J Neuroimmunol. 1993 Jul;46(1-2):11-7. doi: 10.1016/0165-5728(93)90228-q.
Lymphocytic choriomeningitis virus (LCMV) induces a chronic, wasting syndrome when injected intracerebrally into H-2b mice homozygous for a beta 2-microglobulin (beta 2-m (-/-)) gene disruption. These mice have very few CD8+ T cells and express little class I MHC glycoprotein, though minimal levels of the H-2Db molecule have been detected on in vitro cultured beta 2-m (-/-) cells. The underlying immunopathological process in these beta 2-m (-/-) mice is mediated by virus immune CD4+ effectors. However, adoptively transferred CD8+ T cells from normal, LCMV-infected H-2Db compatible donors induce significant (but low level) meningitis in beta 2-m (-/-) recipients.

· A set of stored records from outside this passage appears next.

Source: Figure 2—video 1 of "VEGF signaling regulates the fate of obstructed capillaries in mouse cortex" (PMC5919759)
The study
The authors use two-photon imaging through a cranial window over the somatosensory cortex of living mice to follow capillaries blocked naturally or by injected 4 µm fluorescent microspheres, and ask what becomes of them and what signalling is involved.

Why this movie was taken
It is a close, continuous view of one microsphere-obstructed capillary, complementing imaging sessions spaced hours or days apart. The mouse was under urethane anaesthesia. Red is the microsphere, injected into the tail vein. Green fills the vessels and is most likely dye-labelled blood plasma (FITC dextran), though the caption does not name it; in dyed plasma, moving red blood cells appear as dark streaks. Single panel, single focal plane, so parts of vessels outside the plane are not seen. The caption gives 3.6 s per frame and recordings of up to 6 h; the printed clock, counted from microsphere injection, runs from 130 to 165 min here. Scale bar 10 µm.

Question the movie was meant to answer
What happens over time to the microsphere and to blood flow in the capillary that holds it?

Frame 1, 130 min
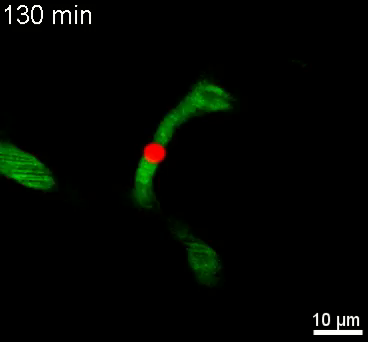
The capillary, a single endothelial tube wrapped in basement membrane, pericytes and astrocyte endfeet, normally carries red cells through the cortex in single file, each deforming to fit a lumen about as narrow as itself. A rigid 4 µm microsphere cannot deform, so it tests what happens when a segment is plugged: whether pressure eventually pushes the obstacle on, the vessel reopens around it, or the segment stays stalled. In other work, stalled capillaries may recanalize, expel the obstacle through the wall, or regress.

At 130 min after injection, the microsphere is lodged in a curved capillary, spanning essentially the whole lumen, which is close to 4 µm wide here. Labelled plasma fills the tube on both sides, so the lumen has not collapsed; dye could have entered from both ends or seeped past the sphere. Next to the plug the plasma lacks the clear oblique streaks that moving red cells leave in the neighbouring vessel and, more faintly, in the segment below, so red-cell flow is probably arrested locally while nearby vessels stay perfused. The dark-centred patch at the upper end could be a blood cell or a branch point. The gaps between segments may simply be vessel leaving the focal plane, and one frame cannot exclude slow plasma seepage.

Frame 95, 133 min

Such mice develop neither the neurological disease characteristic of LCM nor the persistent, though generally non-fatal, debility that occurs when only the CD4+ T cell subset is involved.

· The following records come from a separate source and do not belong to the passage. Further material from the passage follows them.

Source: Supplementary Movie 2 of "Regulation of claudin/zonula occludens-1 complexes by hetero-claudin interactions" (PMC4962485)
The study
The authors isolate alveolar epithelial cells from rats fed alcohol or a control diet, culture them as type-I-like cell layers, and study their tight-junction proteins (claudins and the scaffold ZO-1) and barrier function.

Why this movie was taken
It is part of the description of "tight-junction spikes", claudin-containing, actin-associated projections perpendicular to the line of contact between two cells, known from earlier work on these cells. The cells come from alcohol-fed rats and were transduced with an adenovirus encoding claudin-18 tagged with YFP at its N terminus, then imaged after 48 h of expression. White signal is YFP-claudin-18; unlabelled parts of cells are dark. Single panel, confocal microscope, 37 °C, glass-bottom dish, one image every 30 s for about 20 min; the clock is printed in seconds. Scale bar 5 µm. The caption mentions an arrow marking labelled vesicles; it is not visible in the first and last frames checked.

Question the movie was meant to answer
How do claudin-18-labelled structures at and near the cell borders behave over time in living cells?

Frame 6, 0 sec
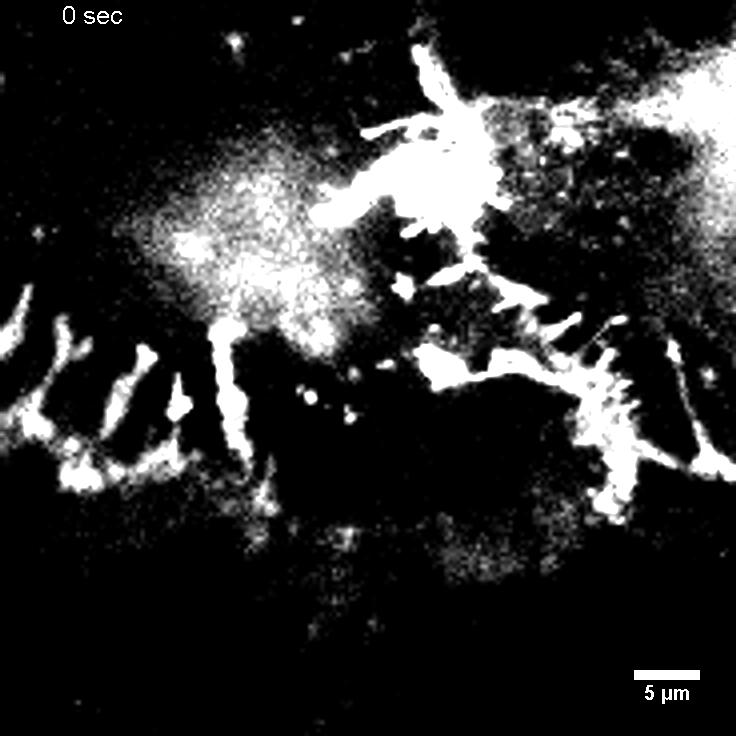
These type-I-like alveolar cells form a thin sheet that keeps fluid out of the airspace. At their borders, claudins, four-pass membrane proteins, normally pair across the gap between neighbours and polymerise into strands that control paracellular leak, while ZO-1 couples them to cortical actin. Claudin-18 is a major sealing claudin of this epithelium. YFP on its cytoplasmic N terminus leaves the C-terminal ZO-1-binding tail free, so the movie can follow where the protein sits and whether it is held at junctions, remodelled or carried off in vesicles.

At the start, claudin-18 does not form a smooth, continuous border. It lies along irregular, interrupted contacts that bristle with projections, several of them roughly 5-10 µm long and at a steep angle to the contact, as expected of tight-junction spikes. It also fills a broad plaque several micrometres across, where membranes may overlap or fold; saturation hides its internal structure. Separate puncta near the spikes are probably vesicles, though one frame cannot show whether they are budding, fusing or merely passing. The diffuse, grainy pool within a cell is probably newly made or internal claudin-18, or out-of-focus membrane. Overexpression could enlarge all these pools, and without a control-diet cell, none can be attributed to alcohol.

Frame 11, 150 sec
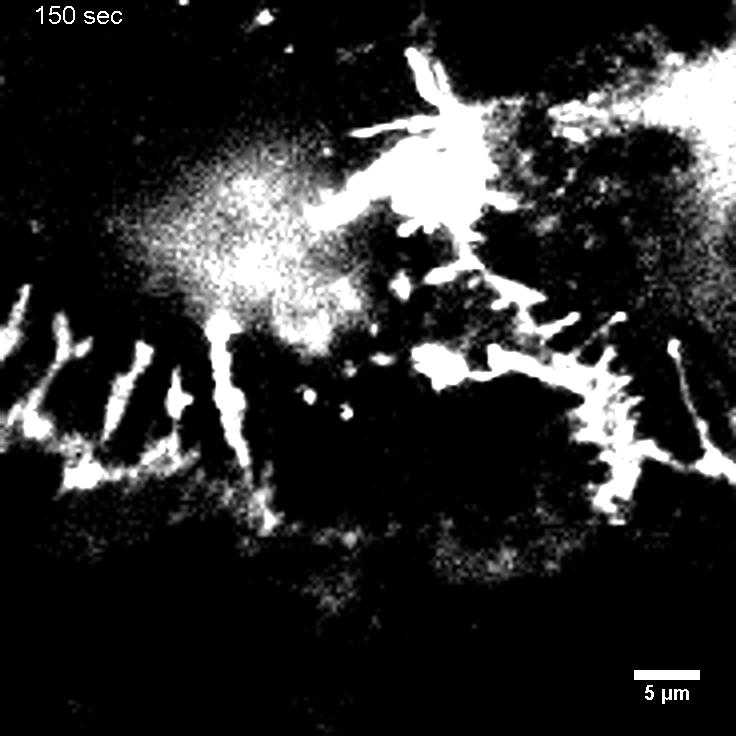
The cells hold claudin-18 in two pools that behave very differently. The junctional pool is stable: over 150 s the spikes along both borders keep their bases, spacing and angles, as would be expected if actin and scaffolds such as ZO-1 anchor polymerised claudin, though neither is labelled. Stable shape does not exclude molecular exchange within a spike. Remodelling is mostly at the edges of the plaque, where a couple of side projections lengthen by roughly 0.5-1 µm, too little to tell actin-driven growth from membrane sliding into focus.

The internal pool is restless. In the cell beside the plaque, fine puncta rearrange between successive frames without clearly becoming fewer, while the hazy claudin-18 around them falls to about half. The neighbouring cell's large diffuse pool stays equally bright, so the loss is local; claudin may be leaving this region, or a membrane sheet may be tilting out of the plane. A bright spot in that diffuse pool is gone by 60 s. This suggests vesicle traffic, probably along the cytoskeleton, although leaving the focal plane would look the same. Some larger puncta near the spikes barely move, so they may be tethered vesicles or small membrane-attached clusters. No budding or fusion is resolved.

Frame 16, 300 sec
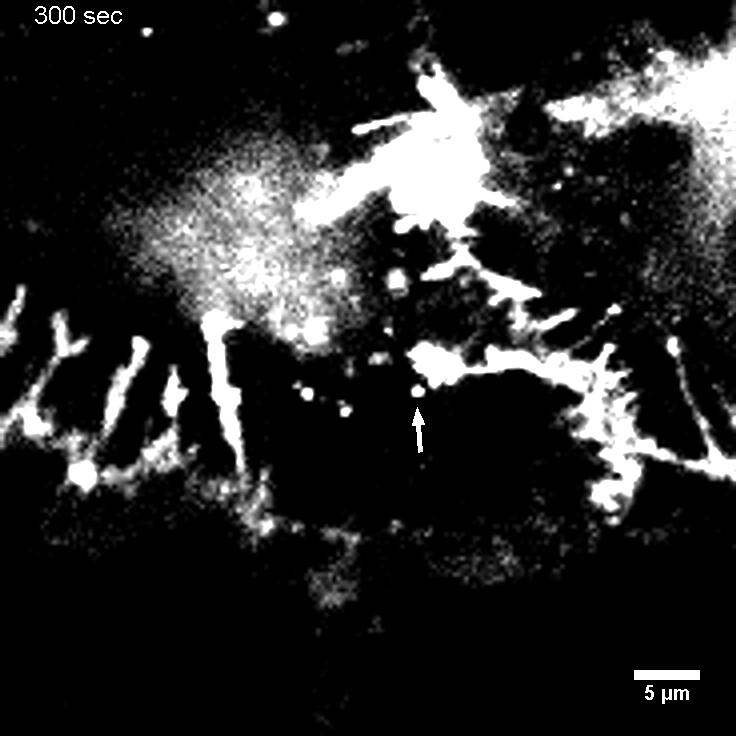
The cell beside the blunt-ended spike now has a claudin-18 vesicle close to that spike, marked by the arrow. It is a roughly 1 µm punctum about half a micrometre from the underside of the tip at 300 s that was not there at 270 s, when a punctum of the same size lay just under 1 µm from the tip's other side. It may have budded, but no neck or stretched membrane is seen. At least as likely, the earlier punctum travelled just over 3 µm around the tip, at roughly 0.1 µm/s, a plausible speed for cytoskeletal transport, or a vesicle entered focus. Spikes could therefore be sites where claudin is internalised or delivered; direction is still unknown.

Other puncta differ in mobility: one beside the diffuse pool shows at 210-240 s and is gone by 270 s, while the pair between the spikes barely moves and is probably tethered. In the cell beside the plaque the fine puncta now become fewer and the haze around them halves again, although the neighbouring diffuse pool hardly dims, so the local loss continues.

The spikes persist throughout. One prong of the plaque's upper projection shortens by about 2 µm after 270 s but leaves a faint outline at its old position, which favours tilting out of focus over retraction.

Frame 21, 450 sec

将淋巴细胞性脉络丛脑膜炎病毒(LCMV)脑内注射到β2-微球蛋白(β2-m(-/-))基因敲除的纯合H-2b小鼠中时,会引发一种慢性消耗综合征。这些小鼠的CD8+ T细胞极少,I类MHC糖蛋白表达也很少,不过在体外培养的β2-m(-/-)细胞上已检测到极低水平的H-2Db分子。这些β2-m(-/-)小鼠潜在的免疫病理过程由病毒免疫CD4+效应细胞介导。然而,从正常的、感染LCMV的H-2Db相容供体过继转移的CD8+ T细胞,会在β2-m(-/-)受体小鼠中引发显著(但水平较低)的脑膜炎。此类小鼠既不会发展出LCM特有的神经疾病,也不会出现仅涉及CD4+ T细胞亚群时发生的持续性(虽通常不致命)虚弱症状。